About this exercise:
What you return must match the records below character for character, except that no picture appears.

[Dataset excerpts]
####################

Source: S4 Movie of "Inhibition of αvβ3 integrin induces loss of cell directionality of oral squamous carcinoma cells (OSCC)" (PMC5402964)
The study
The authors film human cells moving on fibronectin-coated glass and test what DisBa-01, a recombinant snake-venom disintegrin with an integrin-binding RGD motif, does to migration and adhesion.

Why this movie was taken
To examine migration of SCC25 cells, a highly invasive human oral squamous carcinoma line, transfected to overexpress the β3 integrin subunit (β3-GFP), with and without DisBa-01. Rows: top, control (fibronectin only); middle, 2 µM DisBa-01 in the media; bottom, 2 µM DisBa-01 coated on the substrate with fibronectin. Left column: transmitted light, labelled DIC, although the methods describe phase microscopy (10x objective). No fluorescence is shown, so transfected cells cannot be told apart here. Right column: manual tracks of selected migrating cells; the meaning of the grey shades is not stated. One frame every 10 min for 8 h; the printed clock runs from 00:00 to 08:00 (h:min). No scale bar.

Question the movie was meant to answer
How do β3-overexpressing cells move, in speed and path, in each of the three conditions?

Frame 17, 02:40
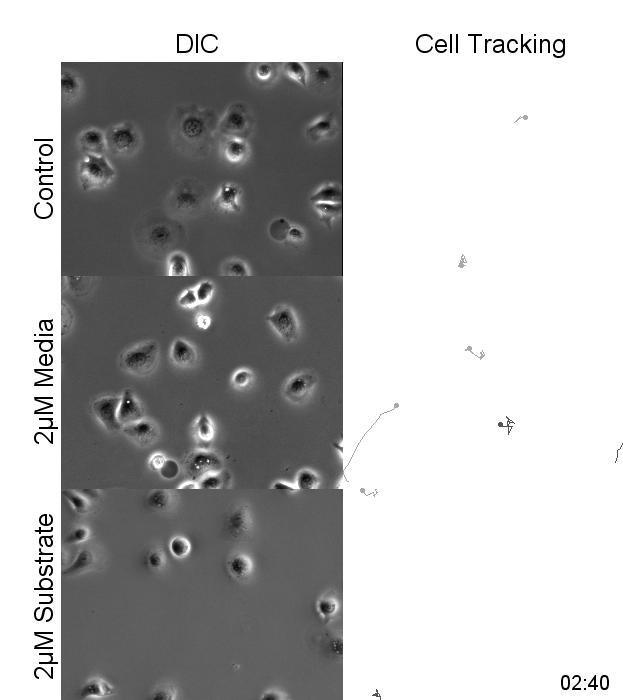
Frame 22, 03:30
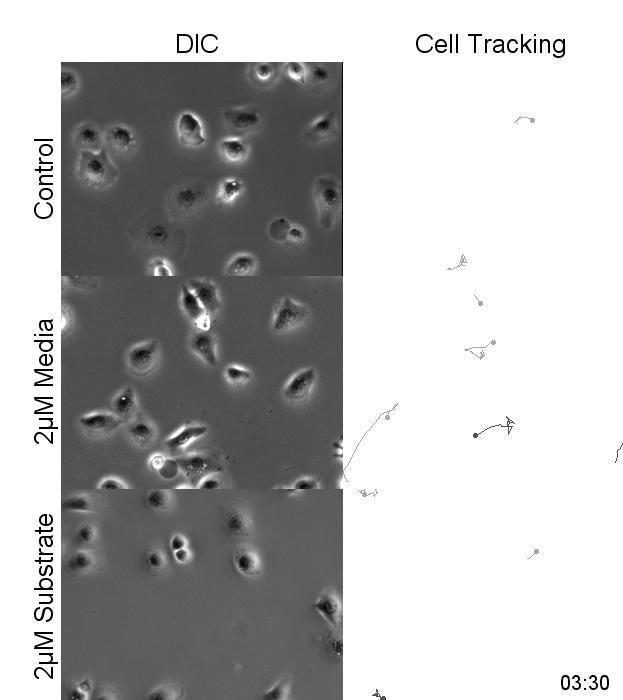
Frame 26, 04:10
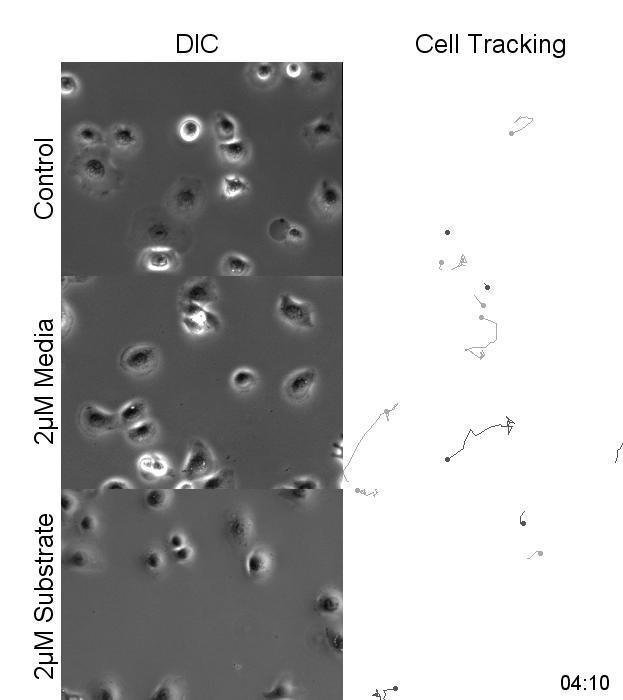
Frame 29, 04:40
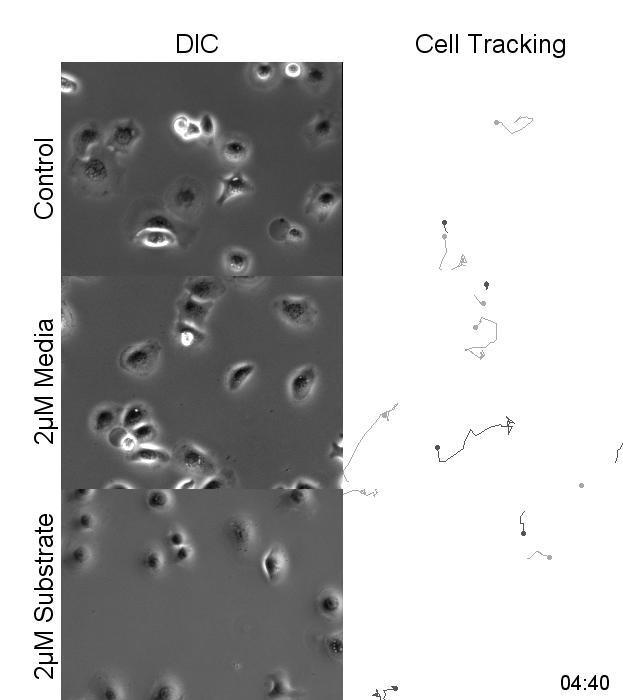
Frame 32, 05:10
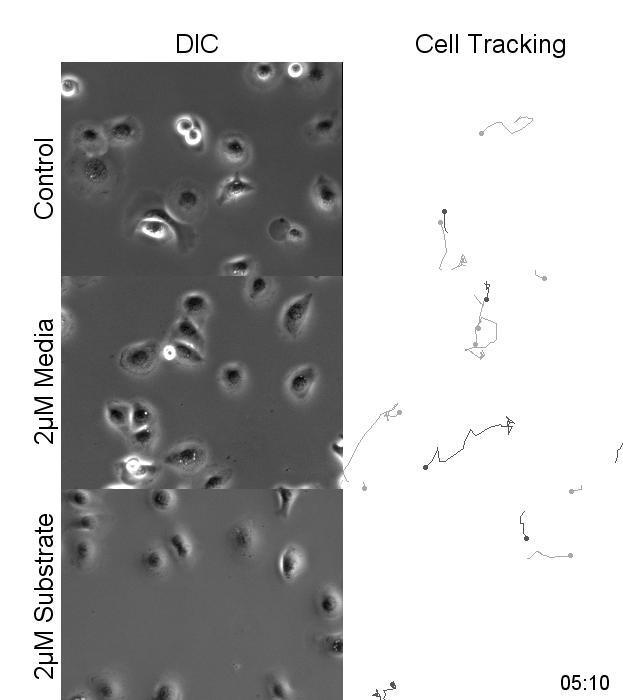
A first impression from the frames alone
A file of live cells pushes a corpse ahead of it, and two dead-looking bodies are brought together. From about 04:10 to 05:40 the blebbed ball sits at or beside the front of the advancing three-cell file and is displaced about two body lengths. The other corpse also shifts when live cells touch it. The two bodies start nearly five body lengths apart at 02:10 and end less than two apart. Cargo stuck to a lamella usually moves rearward with actin flow, so a load kept at the front suggests pushing, or capture at the leading edge without ingestion. RGD-bearing bridges such as MFG-E8 join αv integrins to dying cells, so a soluble RGD competitor could leave corpses bound or bumped but not eaten. That mechanism is a guess.

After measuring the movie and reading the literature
Crawling cancer cells move dead-looking neighbours
In one film, two of two dead-looking cancer cells were moved one and a half to three cell widths by live crawling neighbours, and one of them passed from the front to the back of its neighbour, which hints at sticking as well as pushing, though this was not tested.

What cannot be settled here comes first. There is no death dye, no view from the side, no inert bead and no large corpse touched by cells in an untreated row. Death, adhesion, failure to ingest and any role of DisBa-01 are therefore untested. The one coupling test I ran on body A failed: its steps followed its neighbour's with r 0.27, below the best time-shifted null of 0.46.

The movement itself is real. Two of two dead-looking bodies in the soluble-drug row were displaced. B, blistered from frame 8, shifts 1.2 px over 140 min, then covers about 96 px of looping path in under two hours once an elongated cell reaches its bright core. A, which blebs at frame 14, moves 68 px, about 2.3 cell lengths, between 04:10 and 05:40. A blistered body in the control row stays within 2 px for eight hours, so drift is a poor explanation. A and B start 147 px apart and end 62 px apart, 4.9 to 2.1 cell lengths, slightly short of the first reader's claim.

Touch alone is not enough. A hardly moved while live cells abutted it at frames 20-26, and B hardly moved in contact at frames 36-49.

'Pushed ahead' holds for A only early. Relative to its nearest cell's motion it was in front or front-side in 7 of 7 frames 28-34, at the flank at 36-38 and behind in 7 of 7 frames 40-46, at a steady 14 ± 2 px. The argument from a load kept at the front therefore fails. Sticking explains the trailing stage most simply, and B going up and then down beside its neighbour fits too. But several cells touch A late and one could be shoving it from behind.

Comparison is thin and mixed. In S2, on DisBa-coated glass without transfection, one bright cell that later looks dead travels with a neighbour. It trailed while it was still spread and probably alive, and led in 4 of 4 intervals once it looked dead, which favours pushing. In the untreated S2 row one small bright body touched by cells stayed put. A drug effect is neither shown nor excluded.

The source paper does not mention dying cells in the text searched, and Figs 1, 5 and S1 do not show them. The nearest paper opened reports astrocytes adhering to and gathering dead cells. What is left as new is one small carcinoma example, with a front-to-rear change in one body. I rate it an ordinary by-product of cells crawling among loosely attached dying neighbours.

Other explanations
1) Pushing alone, by one or several neighbours: fits A at frames 28-34 (7 of 7 in front) and the S2 body at 34-49 (4 of 4 ahead); for A at 40-46 it needs a second cell pushing from behind, which is possible. About 0.28. 2) Capture at the leading edge and retention there: A ends behind (7 of 7 frames 40-46). About 0.03. 3) RGD competitor blocks MFG-E8/αv engulfment, leaving bodies bound but uneaten: cannot be tested here. Two soluble-drug bodies, no corpse seen eaten in the control row, and no large corpse contacted in any untreated row. A pair also travels on DisBa-coated glass, but DisBa is present there too. One small bright body in the untreated S2 row was touched and stayed put, so a drug effect is not excluded. About 0.04 as cause. 4) Drift, flow or frame errors: about 0.02; static bodies speak against it. 5) Bodies alive and crawling: about 0.03; they look blebbed or blistered, but there is no death marker. 6) Internalised and carried inside: not resolvable late (A overlaps a cell at 42-49); would be a variant of sticking.

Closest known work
PMC3312890 (opened, passages only): astrocyte processes adhere to dead cells, gather them towards the cell body and engulf them; a neuron pulls an adhered dead cell to its body. Same: time-lapse, non-professional cells, dead cells stuck to and moved, several gathered. Differs and left as new: carcinoma cells that crawl along with the body, no ingestion seen, and a front-to-rear change in one body. Not opened, search abstracts only: PMC11390485 (tissue cells digest neighbouring corpses); PMC4728319 (integrin needed for epithelial engulfment in fly ovary); PMC3709889 (MFG-E8 bridges apoptotic cells for macrophages). Searches on transport, pushing, particles and tumour cells gave no paper on carcinoma cells carrying corpses. Cooperative epithelial pushing of apoptotic targets is recalled from memory but was not found: a lead only.

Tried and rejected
Automatic bright-peak tracking of B jumped to a live cell at frames 25-32 and was replaced by hand seeds with centroid refinement. Speck trackers and phase correlation for drift in the middle row gave nonsense; template matching of the control body worked. The automatic track of the S2 control small body jumped to a daughter cell after frame 28; the images show it static. Step correlation for A did not beat its shift null. My earlier reading that contact alone triggers movement was dropped: both bodies sat still while touched for a time. A ring-like body riding a cell in the coated row could be a vacuole and was not counted. A dying daughter beside a neighbour in the coated row moved only about 10 px in 90 min.

####################

Solution:
Source: S4 Movie of "Inhibition of αvβ3 integrin induces loss of cell directionality of oral squamous carcinoma cells (OSCC)" (PMC5402964)
The study
The authors film human cells moving on fibronectin-coated glass and test what DisBa-01, a recombinant snake-venom disintegrin with an integrin-binding RGD motif, does to migration and adhesion.

Why this movie was taken
To examine migration of SCC25 cells, a highly invasive human oral squamous carcinoma line, transfected to overexpress the β3 integrin subunit (β3-GFP), with and without DisBa-01. Rows: top, control (fibronectin only); middle, 2 µM DisBa-01 in the media; bottom, 2 µM DisBa-01 coated on the substrate with fibronectin. Left column: transmitted light, labelled DIC, although the methods describe phase microscopy (10x objective). No fluorescence is shown, so transfected cells cannot be told apart here. Right column: manual tracks of selected migrating cells; the meaning of the grey shades is not stated. One frame every 10 min for 8 h; the printed clock runs from 00:00 to 08:00 (h:min). No scale bar.

Question the movie was meant to answer
How do β3-overexpressing cells move, in speed and path, in each of the three conditions?

Frame 17, 02:40
Frame 22, 03:30
Frame 26, 04:10
Frame 29, 04:40
Frame 32, 05:10
A first impression from the frames alone
A file of live cells pushes a corpse ahead of it, and two dead-looking bodies are brought together. From about 04:10 to 05:40 the blebbed ball sits at or beside the front of the advancing three-cell file and is displaced about two body lengths. The other corpse also shifts when live cells touch it. The two bodies start nearly five body lengths apart at 02:10 and end less than two apart. Cargo stuck to a lamella usually moves rearward with actin flow, so a load kept at the front suggests pushing, or capture at the leading edge without ingestion. RGD-bearing bridges such as MFG-E8 join αv integrins to dying cells, so a soluble RGD competitor could leave corpses bound or bumped but not eaten. That mechanism is a guess.

After measuring the movie and reading the literature
Crawling cancer cells move dead-looking neighbours
In one film, two of two dead-looking cancer cells were moved one and a half to three cell widths by live crawling neighbours, and one of them passed from the front to the back of its neighbour, which hints at sticking as well as pushing, though this was not tested.

What cannot be settled here comes first. There is no death dye, no view from the side, no inert bead and no large corpse touched by cells in an untreated row. Death, adhesion, failure to ingest and any role of DisBa-01 are therefore untested. The one coupling test I ran on body A failed: its steps followed its neighbour's with r 0.27, below the best time-shifted null of 0.46.

The movement itself is real. Two of two dead-looking bodies in the soluble-drug row were displaced. B, blistered from frame 8, shifts 1.2 px over 140 min, then covers about 96 px of looping path in under two hours once an elongated cell reaches its bright core. A, which blebs at frame 14, moves 68 px, about 2.3 cell lengths, between 04:10 and 05:40. A blistered body in the control row stays within 2 px for eight hours, so drift is a poor explanation. A and B start 147 px apart and end 62 px apart, 4.9 to 2.1 cell lengths, slightly short of the first reader's claim.

Touch alone is not enough. A hardly moved while live cells abutted it at frames 20-26, and B hardly moved in contact at frames 36-49.

'Pushed ahead' holds for A only early. Relative to its nearest cell's motion it was in front or front-side in 7 of 7 frames 28-34, at the flank at 36-38 and behind in 7 of 7 frames 40-46, at a steady 14 ± 2 px. The argument from a load kept at the front therefore fails. Sticking explains the trailing stage most simply, and B going up and then down beside its neighbour fits too. But several cells touch A late and one could be shoving it from behind.

Comparison is thin and mixed. In S2, on DisBa-coated glass without transfection, one bright cell that later looks dead travels with a neighbour. It trailed while it was still spread and probably alive, and led in 4 of 4 intervals once it looked dead, which favours pushing. In the untreated S2 row one small bright body touched by cells stayed put. A drug effect is neither shown nor excluded.

The source paper does not mention dying cells in the text searched, and Figs 1, 5 and S1 do not show them. The nearest paper opened reports astrocytes adhering to and gathering dead cells. What is left as new is one small carcinoma example, with a front-to-rear change in one body. I rate it an ordinary by-product of cells crawling among loosely attached dying neighbours.

Other explanations
1) Pushing alone, by one or several neighbours: fits A at frames 28-34 (7 of 7 in front) and the S2 body at 34-49 (4 of 4 ahead); for A at 40-46 it needs a second cell pushing from behind, which is possible. About 0.28. 2) Capture at the leading edge and retention there: A ends behind (7 of 7 frames 40-46). About 0.03. 3) RGD competitor blocks MFG-E8/αv engulfment, leaving bodies bound but uneaten: cannot be tested here. Two soluble-drug bodies, no corpse seen eaten in the control row, and no large corpse contacted in any untreated row. A pair also travels on DisBa-coated glass, but DisBa is present there too. One small bright body in the untreated S2 row was touched and stayed put, so a drug effect is not excluded. About 0.04 as cause. 4) Drift, flow or frame errors: about 0.02; static bodies speak against it. 5) Bodies alive and crawling: about 0.03; they look blebbed or blistered, but there is no death marker. 6) Internalised and carried inside: not resolvable late (A overlaps a cell at 42-49); would be a variant of sticking.

Closest known work
PMC3312890 (opened, passages only): astrocyte processes adhere to dead cells, gather them towards the cell body and engulf them; a neuron pulls an adhered dead cell to its body. Same: time-lapse, non-professional cells, dead cells stuck to and moved, several gathered. Differs and left as new: carcinoma cells that crawl along with the body, no ingestion seen, and a front-to-rear change in one body. Not opened, search abstracts only: PMC11390485 (tissue cells digest neighbouring corpses); PMC4728319 (integrin needed for epithelial engulfment in fly ovary); PMC3709889 (MFG-E8 bridges apoptotic cells for macrophages). Searches on transport, pushing, particles and tumour cells gave no paper on carcinoma cells carrying corpses. Cooperative epithelial pushing of apoptotic targets is recalled from memory but was not found: a lead only.

Tried and rejected
Automatic bright-peak tracking of B jumped to a live cell at frames 25-32 and was replaced by hand seeds with centroid refinement. Speck trackers and phase correlation for drift in the middle row gave nonsense; template matching of the control body worked. The automatic track of the S2 control small body jumped to a daughter cell after frame 28; the images show it static. Step correlation for A did not beat its shift null. My earlier reading that contact alone triggers movement was dropped: both bodies sat still while touched for a time. A ring-like body riding a cell in the coated row could be a vacuole and was not counted. A dying daughter beside a neighbour in the coated row moved only about 10 px in 90 min.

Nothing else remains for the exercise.